*ASSIGNED TASK*. Give back all the data exactly, line by line.

*INPUT MATERIAL*.
============

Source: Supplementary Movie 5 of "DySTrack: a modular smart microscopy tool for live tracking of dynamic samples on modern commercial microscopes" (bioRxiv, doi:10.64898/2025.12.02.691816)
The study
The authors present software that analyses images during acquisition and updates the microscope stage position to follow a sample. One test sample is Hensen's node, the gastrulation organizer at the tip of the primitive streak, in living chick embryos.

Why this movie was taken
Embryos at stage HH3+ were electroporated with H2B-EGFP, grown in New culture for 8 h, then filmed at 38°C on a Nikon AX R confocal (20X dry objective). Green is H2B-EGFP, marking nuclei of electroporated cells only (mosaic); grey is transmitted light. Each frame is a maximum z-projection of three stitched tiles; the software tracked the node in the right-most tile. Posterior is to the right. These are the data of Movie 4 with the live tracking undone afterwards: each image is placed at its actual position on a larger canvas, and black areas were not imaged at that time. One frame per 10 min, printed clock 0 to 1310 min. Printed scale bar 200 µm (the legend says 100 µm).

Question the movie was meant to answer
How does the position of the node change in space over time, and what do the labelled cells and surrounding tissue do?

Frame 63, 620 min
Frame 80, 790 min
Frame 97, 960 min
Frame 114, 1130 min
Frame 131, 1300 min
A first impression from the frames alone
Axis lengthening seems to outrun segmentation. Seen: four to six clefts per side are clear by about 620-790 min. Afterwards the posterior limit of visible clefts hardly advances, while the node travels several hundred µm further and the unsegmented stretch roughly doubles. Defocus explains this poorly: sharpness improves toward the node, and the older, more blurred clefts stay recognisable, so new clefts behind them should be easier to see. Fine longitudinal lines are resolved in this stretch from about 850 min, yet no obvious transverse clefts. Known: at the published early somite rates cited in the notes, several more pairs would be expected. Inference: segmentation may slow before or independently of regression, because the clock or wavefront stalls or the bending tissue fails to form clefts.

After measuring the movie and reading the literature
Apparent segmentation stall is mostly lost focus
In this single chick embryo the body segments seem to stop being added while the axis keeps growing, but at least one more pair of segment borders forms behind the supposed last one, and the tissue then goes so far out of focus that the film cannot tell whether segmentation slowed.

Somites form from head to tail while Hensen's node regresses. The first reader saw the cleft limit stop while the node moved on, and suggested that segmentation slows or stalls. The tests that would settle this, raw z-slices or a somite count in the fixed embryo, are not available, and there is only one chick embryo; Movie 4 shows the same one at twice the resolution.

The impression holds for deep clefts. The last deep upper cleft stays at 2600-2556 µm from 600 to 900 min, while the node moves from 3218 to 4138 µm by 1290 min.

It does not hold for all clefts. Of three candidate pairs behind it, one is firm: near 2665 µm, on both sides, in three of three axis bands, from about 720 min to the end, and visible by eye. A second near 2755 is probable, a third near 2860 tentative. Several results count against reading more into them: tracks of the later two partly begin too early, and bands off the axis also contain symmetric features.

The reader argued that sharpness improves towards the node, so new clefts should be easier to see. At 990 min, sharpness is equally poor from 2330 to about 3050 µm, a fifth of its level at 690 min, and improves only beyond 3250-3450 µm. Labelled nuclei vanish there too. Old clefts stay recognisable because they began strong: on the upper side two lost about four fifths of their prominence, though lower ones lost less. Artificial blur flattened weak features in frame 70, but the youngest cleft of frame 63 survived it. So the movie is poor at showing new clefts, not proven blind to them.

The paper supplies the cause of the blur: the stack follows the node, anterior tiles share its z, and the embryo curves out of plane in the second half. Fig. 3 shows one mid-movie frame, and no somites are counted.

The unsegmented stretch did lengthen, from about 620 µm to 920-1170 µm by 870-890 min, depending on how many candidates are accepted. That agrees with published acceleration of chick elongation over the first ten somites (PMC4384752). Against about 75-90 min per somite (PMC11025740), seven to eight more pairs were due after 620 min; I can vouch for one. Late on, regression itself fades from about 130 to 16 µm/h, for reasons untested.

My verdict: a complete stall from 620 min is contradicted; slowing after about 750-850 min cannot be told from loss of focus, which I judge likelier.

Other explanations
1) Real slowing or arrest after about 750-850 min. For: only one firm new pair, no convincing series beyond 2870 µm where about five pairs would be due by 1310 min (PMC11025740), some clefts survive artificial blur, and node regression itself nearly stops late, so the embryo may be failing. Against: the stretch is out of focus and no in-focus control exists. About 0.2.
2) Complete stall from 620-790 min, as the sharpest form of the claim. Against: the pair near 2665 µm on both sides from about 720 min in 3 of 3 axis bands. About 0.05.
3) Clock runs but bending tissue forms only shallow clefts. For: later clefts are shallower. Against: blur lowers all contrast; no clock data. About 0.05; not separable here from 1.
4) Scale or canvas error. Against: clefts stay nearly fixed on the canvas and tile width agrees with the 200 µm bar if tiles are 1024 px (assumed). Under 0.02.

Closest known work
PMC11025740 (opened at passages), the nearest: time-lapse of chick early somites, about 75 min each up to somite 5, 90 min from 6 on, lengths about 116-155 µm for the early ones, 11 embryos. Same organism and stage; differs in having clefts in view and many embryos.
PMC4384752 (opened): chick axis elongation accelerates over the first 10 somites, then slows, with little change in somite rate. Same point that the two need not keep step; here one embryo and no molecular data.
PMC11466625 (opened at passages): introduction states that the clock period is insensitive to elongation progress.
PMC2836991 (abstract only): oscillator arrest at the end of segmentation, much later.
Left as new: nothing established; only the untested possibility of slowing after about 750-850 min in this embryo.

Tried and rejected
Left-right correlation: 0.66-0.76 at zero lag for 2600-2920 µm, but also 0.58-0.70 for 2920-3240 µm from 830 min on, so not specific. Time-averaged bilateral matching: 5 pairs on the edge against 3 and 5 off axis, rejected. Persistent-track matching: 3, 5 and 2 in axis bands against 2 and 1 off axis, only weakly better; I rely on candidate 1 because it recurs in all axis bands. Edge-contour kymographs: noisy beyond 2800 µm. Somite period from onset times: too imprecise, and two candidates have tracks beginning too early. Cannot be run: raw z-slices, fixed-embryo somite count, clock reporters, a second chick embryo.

============

*EXPECTED ANSWER*.
Source: Supplementary Movie 5 of "DySTrack: a modular smart microscopy tool for live tracking of dynamic samples on modern commercial microscopes" (bioRxiv, doi:10.64898/2025.12.02.691816)
The study
The authors present software that analyses images during acquisition and updates the microscope stage position to follow a sample. One test sample is Hensen's node, the gastrulation organizer at the tip of the primitive streak, in living chick embryos.

Why this movie was taken
Embryos at stage HH3+ were electroporated with H2B-EGFP, grown in New culture for 8 h, then filmed at 38°C on a Nikon AX R confocal (20X dry objective). Green is H2B-EGFP, marking nuclei of electroporated cells only (mosaic); grey is transmitted light. Each frame is a maximum z-projection of three stitched tiles; the software tracked the node in the right-most tile. Posterior is to the right. These are the data of Movie 4 with the live tracking undone afterwards: each image is placed at its actual position on a larger canvas, and black areas were not imaged at that time. One frame per 10 min, printed clock 0 to 1310 min. Printed scale bar 200 µm (the legend says 100 µm).

Question the movie was meant to answer
How does the position of the node change in space over time, and what do the labelled cells and surrounding tissue do?

Frame 63, 620 min
Frame 80, 790 min
Frame 97, 960 min
Frame 114, 1130 min
Frame 131, 1300 min
A first impression from the frames alone
Axis lengthening seems to outrun segmentation. Seen: four to six clefts per side are clear by about 620-790 min. Afterwards the posterior limit of visible clefts hardly advances, while the node travels several hundred µm further and the unsegmented stretch roughly doubles. Defocus explains this poorly: sharpness improves toward the node, and the older, more blurred clefts stay recognisable, so new clefts behind them should be easier to see. Fine longitudinal lines are resolved in this stretch from about 850 min, yet no obvious transverse clefts. Known: at the published early somite rates cited in the notes, several more pairs would be expected. Inference: segmentation may slow before or independently of regression, because the clock or wavefront stalls or the bending tissue fails to form clefts.

After measuring the movie and reading the literature
Apparent segmentation stall is mostly lost focus
In this single chick embryo the body segments seem to stop being added while the axis keeps growing, but at least one more pair of segment borders forms behind the supposed last one, and the tissue then goes so far out of focus that the film cannot tell whether segmentation slowed.

Somites form from head to tail while Hensen's node regresses. The first reader saw the cleft limit stop while the node moved on, and suggested that segmentation slows or stalls. The tests that would settle this, raw z-slices or a somite count in the fixed embryo, are not available, and there is only one chick embryo; Movie 4 shows the same one at twice the resolution.

The impression holds for deep clefts. The last deep upper cleft stays at 2600-2556 µm from 600 to 900 min, while the node moves from 3218 to 4138 µm by 1290 min.

It does not hold for all clefts. Of three candidate pairs behind it, one is firm: near 2665 µm, on both sides, in three of three axis bands, from about 720 min to the end, and visible by eye. A second near 2755 is probable, a third near 2860 tentative. Several results count against reading more into them: tracks of the later two partly begin too early, and bands off the axis also contain symmetric features.

The reader argued that sharpness improves towards the node, so new clefts should be easier to see. At 990 min, sharpness is equally poor from 2330 to about 3050 µm, a fifth of its level at 690 min, and improves only beyond 3250-3450 µm. Labelled nuclei vanish there too. Old clefts stay recognisable because they began strong: on the upper side two lost about four fifths of their prominence, though lower ones lost less. Artificial blur flattened weak features in frame 70, but the youngest cleft of frame 63 survived it. So the movie is poor at showing new clefts, not proven blind to them.

The paper supplies the cause of the blur: the stack follows the node, anterior tiles share its z, and the embryo curves out of plane in the second half. Fig. 3 shows one mid-movie frame, and no somites are counted.

The unsegmented stretch did lengthen, from about 620 µm to 920-1170 µm by 870-890 min, depending on how many candidates are accepted. That agrees with published acceleration of chick elongation over the first ten somites (PMC4384752). Against about 75-90 min per somite (PMC11025740), seven to eight more pairs were due after 620 min; I can vouch for one. Late on, regression itself fades from about 130 to 16 µm/h, for reasons untested.

My verdict: a complete stall from 620 min is contradicted; slowing after about 750-850 min cannot be told from loss of focus, which I judge likelier.

Other explanations
1) Real slowing or arrest after about 750-850 min. For: only one firm new pair, no convincing series beyond 2870 µm where about five pairs would be due by 1310 min (PMC11025740), some clefts survive artificial blur, and node regression itself nearly stops late, so the embryo may be failing. Against: the stretch is out of focus and no in-focus control exists. About 0.2.
2) Complete stall from 620-790 min, as the sharpest form of the claim. Against: the pair near 2665 µm on both sides from about 720 min in 3 of 3 axis bands. About 0.05.
3) Clock runs but bending tissue forms only shallow clefts. For: later clefts are shallower. Against: blur lowers all contrast; no clock data. About 0.05; not separable here from 1.
4) Scale or canvas error. Against: clefts stay nearly fixed on the canvas and tile width agrees with the 200 µm bar if tiles are 1024 px (assumed). Under 0.02.

Closest known work
PMC11025740 (opened at passages), the nearest: time-lapse of chick early somites, about 75 min each up to somite 5, 90 min from 6 on, lengths about 116-155 µm for the early ones, 11 embryos. Same organism and stage; differs in having clefts in view and many embryos.
PMC4384752 (opened): chick axis elongation accelerates over the first 10 somites, then slows, with little change in somite rate. Same point that the two need not keep step; here one embryo and no molecular data.
PMC11466625 (opened at passages): introduction states that the clock period is insensitive to elongation progress.
PMC2836991 (abstract only): oscillator arrest at the end of segmentation, much later.
Left as new: nothing established; only the untested possibility of slowing after about 750-850 min in this embryo.

Tried and rejected
Left-right correlation: 0.66-0.76 at zero lag for 2600-2920 µm, but also 0.58-0.70 for 2920-3240 µm from 830 min on, so not specific. Time-averaged bilateral matching: 5 pairs on the edge against 3 and 5 off axis, rejected. Persistent-track matching: 3, 5 and 2 in axis bands against 2 and 1 off axis, only weakly better; I rely on candidate 1 because it recurs in all axis bands. Edge-contour kymographs: noisy beyond 2800 µm. Somite period from onset times: too imprecise, and two candidates have tracks beginning too early. Cannot be run: raw z-slices, fixed-embryo somite count, clock reporters, a second chick embryo.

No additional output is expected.